Молодой Блейк вернулся в Провиденс зимой 1934/35 года и поселился на верхнем этаже респектабельного особняка в поросшем травой дворике близ Колледж-стрит — на гребне высокого восточного холма неподалеку от кампуса Брауновского университета, за мраморным зданием библиотеки Джона Хея. Это было уютное, очаровательное гнездышко, маленький садовый оазис патриархальной сельской старины, где на удобной крыше сарая грелись на солнышке громадные дружелюбные коты. Квадратное здание в георгианском стиле отличали все признаки архитектуры начала XIX века, в том числе крыша со световым фонарем и классический дверной проем с веерным резным орнаментом. А внутри — шестипанельные двери, широкие доски пола, витая лестница в колониальном стиле, белые каминные доски периода Адама [51]и внутренние покои, расположенные на три ступени ниже общего уровня.

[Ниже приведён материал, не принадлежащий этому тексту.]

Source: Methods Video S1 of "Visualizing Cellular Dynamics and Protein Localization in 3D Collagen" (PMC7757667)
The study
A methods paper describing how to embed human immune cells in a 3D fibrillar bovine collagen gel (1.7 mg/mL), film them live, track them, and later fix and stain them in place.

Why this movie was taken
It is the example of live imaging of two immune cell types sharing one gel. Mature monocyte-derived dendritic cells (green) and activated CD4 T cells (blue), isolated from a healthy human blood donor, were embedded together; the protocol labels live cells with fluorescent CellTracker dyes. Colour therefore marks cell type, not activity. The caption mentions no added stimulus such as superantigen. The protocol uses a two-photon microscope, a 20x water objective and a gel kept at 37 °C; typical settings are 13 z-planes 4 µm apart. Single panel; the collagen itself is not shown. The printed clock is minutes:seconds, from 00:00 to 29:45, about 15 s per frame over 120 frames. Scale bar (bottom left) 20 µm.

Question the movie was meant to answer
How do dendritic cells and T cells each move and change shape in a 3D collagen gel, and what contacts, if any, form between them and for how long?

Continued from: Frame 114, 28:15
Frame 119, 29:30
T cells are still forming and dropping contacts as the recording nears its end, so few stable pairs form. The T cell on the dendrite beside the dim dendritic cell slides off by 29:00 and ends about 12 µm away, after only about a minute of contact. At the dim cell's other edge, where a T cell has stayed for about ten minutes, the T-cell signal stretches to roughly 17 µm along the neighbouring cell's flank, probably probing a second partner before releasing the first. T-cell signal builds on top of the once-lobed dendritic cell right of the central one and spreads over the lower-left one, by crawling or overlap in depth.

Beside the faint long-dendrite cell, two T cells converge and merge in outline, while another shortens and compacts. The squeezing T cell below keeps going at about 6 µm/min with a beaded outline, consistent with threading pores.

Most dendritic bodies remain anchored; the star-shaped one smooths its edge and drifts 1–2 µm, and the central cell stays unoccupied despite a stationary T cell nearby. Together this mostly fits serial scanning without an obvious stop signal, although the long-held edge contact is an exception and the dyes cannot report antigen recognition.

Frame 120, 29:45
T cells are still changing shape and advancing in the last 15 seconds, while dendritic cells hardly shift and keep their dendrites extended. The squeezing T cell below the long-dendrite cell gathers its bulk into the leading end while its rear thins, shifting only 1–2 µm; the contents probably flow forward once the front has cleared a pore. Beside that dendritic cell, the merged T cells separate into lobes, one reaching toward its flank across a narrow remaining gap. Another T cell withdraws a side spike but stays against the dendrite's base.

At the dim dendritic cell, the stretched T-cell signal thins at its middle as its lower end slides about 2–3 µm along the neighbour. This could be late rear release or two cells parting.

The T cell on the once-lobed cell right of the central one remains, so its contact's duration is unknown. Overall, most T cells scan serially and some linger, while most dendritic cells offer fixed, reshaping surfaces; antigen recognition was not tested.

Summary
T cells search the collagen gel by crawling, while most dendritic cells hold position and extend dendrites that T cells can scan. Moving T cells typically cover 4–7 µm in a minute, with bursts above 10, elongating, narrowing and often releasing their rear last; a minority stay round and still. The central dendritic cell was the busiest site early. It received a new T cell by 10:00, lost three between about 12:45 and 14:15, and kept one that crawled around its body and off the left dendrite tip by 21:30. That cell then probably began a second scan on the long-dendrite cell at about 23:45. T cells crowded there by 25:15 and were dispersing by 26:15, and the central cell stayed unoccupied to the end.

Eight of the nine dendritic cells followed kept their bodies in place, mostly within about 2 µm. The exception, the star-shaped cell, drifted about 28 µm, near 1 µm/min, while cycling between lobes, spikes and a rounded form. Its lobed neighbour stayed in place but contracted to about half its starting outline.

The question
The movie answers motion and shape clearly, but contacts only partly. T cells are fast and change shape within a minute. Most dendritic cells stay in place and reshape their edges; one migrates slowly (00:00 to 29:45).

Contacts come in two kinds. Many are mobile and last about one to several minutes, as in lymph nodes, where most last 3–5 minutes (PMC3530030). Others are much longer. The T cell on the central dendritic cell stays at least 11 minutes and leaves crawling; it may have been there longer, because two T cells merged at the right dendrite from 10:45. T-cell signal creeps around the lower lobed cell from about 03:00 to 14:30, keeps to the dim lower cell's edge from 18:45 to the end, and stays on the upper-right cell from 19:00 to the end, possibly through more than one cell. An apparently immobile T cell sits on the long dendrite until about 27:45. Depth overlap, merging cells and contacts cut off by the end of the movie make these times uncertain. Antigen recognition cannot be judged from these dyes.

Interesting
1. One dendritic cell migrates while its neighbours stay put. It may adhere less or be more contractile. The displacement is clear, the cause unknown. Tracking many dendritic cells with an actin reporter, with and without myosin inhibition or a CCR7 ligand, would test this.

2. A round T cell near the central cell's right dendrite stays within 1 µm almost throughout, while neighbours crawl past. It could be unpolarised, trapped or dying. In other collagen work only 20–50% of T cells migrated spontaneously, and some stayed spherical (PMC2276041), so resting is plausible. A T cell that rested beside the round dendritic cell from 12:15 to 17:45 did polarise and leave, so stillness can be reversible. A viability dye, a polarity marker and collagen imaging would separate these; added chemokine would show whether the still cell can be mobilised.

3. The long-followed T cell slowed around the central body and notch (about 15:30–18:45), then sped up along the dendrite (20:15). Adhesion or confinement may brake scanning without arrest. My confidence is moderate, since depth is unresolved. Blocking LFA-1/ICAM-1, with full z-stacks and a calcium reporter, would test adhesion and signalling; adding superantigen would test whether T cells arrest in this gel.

Кабинет Блейка — просторная комната в юго-западной части дома — с одной стороны выходил на палисадник, а западные его окна, под одним из которых он поставил рабочий стол, смотрели вниз с гребня холма — оттуда открывался великолепный вид на море крыш нижнего города и на мистические закаты, пламенеющие на горизонте. Вдали поднимались пурпурные склоны сельского ландшафта. А на их фоне, на расстоянии примерно двух миль, призрачный горб Федерал-хилл щетинился нагромождениями крыш и шпилей: их далекие силуэты таинственно подрагивали, принимая фантастические формы в клубах дыма, плывущего над городом. Блейка не оставляло странное чувство, что он глядит сверху вниз на неведомый, эфемерный мир, который, чего доброго, растает, словно во сне, если попытаться отыскать его и вступить в него наяву.

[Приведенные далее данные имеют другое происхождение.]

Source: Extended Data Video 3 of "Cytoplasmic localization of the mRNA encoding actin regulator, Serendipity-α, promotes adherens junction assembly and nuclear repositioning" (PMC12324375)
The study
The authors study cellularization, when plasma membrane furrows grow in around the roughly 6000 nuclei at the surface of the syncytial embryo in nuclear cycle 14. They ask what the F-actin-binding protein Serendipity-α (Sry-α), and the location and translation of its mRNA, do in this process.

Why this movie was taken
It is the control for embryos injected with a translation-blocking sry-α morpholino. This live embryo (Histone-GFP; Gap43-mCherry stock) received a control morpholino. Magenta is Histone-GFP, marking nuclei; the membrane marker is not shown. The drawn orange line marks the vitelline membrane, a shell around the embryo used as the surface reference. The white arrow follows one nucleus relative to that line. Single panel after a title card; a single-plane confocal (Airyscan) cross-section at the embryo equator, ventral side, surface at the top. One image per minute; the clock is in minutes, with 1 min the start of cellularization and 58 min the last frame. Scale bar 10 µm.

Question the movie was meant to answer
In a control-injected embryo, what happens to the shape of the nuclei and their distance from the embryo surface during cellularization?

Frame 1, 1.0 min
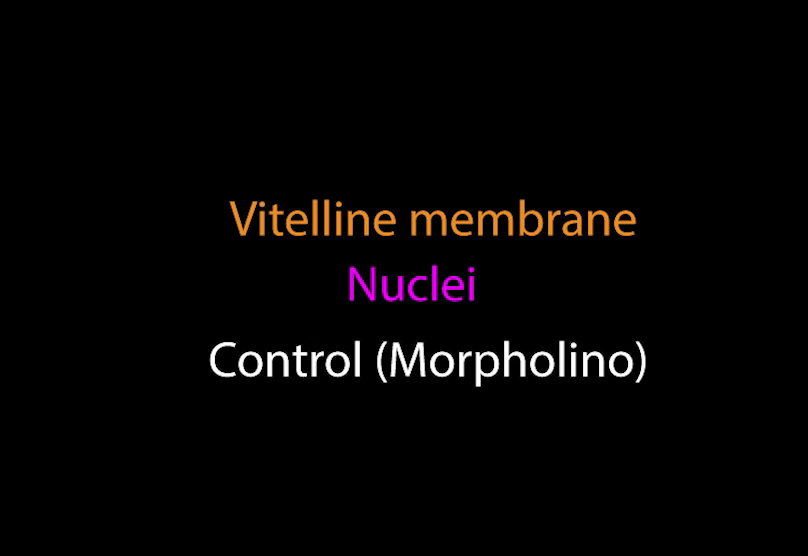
The Drosophila embryo at this stage is a single syncytial cell, with roughly 6000 nuclei docked in a layer beneath its plasma membrane. In nuclear cycle 14 the nuclei pause in interphase while the membrane furrows inward between them, fed by vesicle traffic and tipped by an actomyosin network, until each nucleus is enclosed in a columnar cell. In other work, centrosomes sit on the apical side of each nucleus and send microtubules down around it like a basket, while cortical F-actin shapes the surface above. As zygotic transcription rises, nuclei normally lengthen along the apical-basal axis, which needs microtubules and nuclear-envelope proteins such as Kugelkern.

Sry-α binds F-actin and helps stabilise it at the furrow tips. The study blocks its translation with a morpholino; this embryo received a control morpholino, so it should show normal behaviour plus any effect of injection. Histone-GFP reports chromatin, and so nuclear outline and position, against the rigid vitelline membrane. Furrows are not displayed, so their progress can only be inferred.

This frame is only the title card, so it shows no nuclei yet. At the onset of cellularization I would expect small, roundish nuclei close to the surface, which the first images must confirm.

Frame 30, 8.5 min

Блейк выписал из дома большинство своих книг, приобрел антикварную мебель, соответствующую жилью, и обосновался в своем новом обиталище, дабы писать и рисовать, — жил он один и незамысловатое хозяйство вел сам. Его студия помещалась в северной мансарде, где благодаря стеклянной крыше освещение было превосходное. В течение первой зимы он создал пять лучших своих рассказов: «Подземный житель», «Лестница в склепе», «Шаггай», «В долине Пнат» и «Гурман со звезд» — и написал семь полотен, с изображением безымянных нечеловеческих монстров и совершенно чужеродных внеземных пейзажей.

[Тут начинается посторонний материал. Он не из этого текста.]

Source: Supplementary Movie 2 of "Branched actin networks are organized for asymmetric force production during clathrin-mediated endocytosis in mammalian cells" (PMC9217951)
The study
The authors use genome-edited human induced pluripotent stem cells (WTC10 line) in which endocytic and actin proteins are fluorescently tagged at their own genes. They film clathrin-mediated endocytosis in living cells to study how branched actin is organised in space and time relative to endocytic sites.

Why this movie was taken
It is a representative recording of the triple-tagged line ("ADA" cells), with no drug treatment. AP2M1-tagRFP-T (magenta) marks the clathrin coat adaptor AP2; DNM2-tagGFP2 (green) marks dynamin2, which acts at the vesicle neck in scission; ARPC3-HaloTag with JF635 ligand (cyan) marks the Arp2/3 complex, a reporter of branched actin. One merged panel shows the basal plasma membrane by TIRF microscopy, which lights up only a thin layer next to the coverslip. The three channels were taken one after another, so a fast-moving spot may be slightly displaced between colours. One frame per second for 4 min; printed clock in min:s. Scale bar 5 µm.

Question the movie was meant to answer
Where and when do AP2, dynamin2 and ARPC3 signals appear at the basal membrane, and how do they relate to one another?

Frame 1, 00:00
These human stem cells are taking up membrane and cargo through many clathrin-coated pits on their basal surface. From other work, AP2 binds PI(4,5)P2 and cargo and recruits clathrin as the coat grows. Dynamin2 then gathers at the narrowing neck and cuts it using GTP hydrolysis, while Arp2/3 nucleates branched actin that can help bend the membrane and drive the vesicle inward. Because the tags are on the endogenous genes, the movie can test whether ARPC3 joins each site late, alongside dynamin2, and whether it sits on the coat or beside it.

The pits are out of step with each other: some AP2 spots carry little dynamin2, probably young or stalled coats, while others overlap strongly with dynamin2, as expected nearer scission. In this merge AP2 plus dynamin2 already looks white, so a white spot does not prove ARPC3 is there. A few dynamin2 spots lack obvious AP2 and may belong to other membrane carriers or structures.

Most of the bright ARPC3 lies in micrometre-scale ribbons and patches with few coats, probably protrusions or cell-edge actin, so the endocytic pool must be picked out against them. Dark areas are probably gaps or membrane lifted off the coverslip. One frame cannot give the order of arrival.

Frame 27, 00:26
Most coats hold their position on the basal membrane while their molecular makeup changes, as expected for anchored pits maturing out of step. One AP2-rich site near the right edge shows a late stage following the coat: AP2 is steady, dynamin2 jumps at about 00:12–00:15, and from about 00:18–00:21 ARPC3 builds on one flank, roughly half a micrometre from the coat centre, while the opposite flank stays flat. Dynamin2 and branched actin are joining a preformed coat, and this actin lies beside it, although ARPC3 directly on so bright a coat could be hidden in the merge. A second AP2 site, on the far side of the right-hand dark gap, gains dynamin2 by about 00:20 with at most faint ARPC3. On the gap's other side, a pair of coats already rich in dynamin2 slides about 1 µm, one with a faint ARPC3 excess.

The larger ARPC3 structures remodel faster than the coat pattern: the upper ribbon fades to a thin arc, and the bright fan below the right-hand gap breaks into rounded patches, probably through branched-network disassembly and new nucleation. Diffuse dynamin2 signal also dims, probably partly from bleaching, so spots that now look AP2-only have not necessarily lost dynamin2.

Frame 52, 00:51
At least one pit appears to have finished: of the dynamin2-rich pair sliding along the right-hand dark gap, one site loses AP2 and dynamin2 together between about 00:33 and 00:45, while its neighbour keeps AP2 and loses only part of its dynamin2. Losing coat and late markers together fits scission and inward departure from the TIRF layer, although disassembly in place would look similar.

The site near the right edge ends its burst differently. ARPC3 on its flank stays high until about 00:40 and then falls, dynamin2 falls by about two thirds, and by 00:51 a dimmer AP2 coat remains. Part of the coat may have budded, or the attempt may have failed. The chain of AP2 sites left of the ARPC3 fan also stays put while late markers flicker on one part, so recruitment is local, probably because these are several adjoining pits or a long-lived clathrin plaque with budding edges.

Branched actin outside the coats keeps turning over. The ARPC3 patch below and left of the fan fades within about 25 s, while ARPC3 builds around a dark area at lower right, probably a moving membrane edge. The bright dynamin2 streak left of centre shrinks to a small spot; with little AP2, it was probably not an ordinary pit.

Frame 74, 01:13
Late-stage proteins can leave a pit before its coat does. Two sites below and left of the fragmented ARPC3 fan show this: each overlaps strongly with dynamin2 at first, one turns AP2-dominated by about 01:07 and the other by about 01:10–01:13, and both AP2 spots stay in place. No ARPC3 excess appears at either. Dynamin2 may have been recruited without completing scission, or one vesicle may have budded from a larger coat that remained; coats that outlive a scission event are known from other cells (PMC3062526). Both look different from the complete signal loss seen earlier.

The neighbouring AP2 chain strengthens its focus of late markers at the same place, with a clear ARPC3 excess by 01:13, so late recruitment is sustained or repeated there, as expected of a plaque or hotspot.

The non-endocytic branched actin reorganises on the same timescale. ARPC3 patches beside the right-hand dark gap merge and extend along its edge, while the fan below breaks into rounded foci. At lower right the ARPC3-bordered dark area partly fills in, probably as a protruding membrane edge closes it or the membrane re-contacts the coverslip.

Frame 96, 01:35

На закате он частенько сиживал за столом и мечтательно созерцал западные виды: темные башни Мемориального зала сразу под домом, георгианскую колокольню над зданием суда, остроконечные шпицы деловой части города и мерцающий, венчанный шпилями холм вдалеке, неведомые улицы и лабиринты фронтонов которого так волновали его воображение. От нескольких местных знакомцев Блейк узнал, что на том склоне размещается обширный итальянский квартал, хотя дома по большей части остались с давних времен янки и ирландцев. Снова и снова Блейк наводил бинокль на этот призрачный, недосягаемый мир за клубящейся завесой дыма, высматривал отдельные крыши, и трубы, и шпицы, гадая, что за загадочные, любопытные тайны за ними скрываются. Даже сквозь окуляры оптического прибора Федерал-хилл казался иным, полумифическим царством, связанным с нереальными, непостижными чудесами Блейковых рассказов и картин. Это ощущение сохранялось еще долго после того, как холм тонул в фиолетовых, подсвеченных фонарями сумерках и вспыхивали прожектора здания суда и алый маяк «Индастриал Траст», превращая ночь в гротеск.
50
Рассказ впервые опубликован в журнале «Жуткие истории» («Weird Tales») в декабре 1936 г.
51
…белые каминные доски периода Адама… — Имеется в виду английский классический стиль, насыщенный античными формами, одним из ведущих законодателей которого был известный архитектор и дизайнер мебели Роберт Адам (1728–1792). Совместно с братом он основал фирму, которая специализировалась на оформлении интерьеров в целом.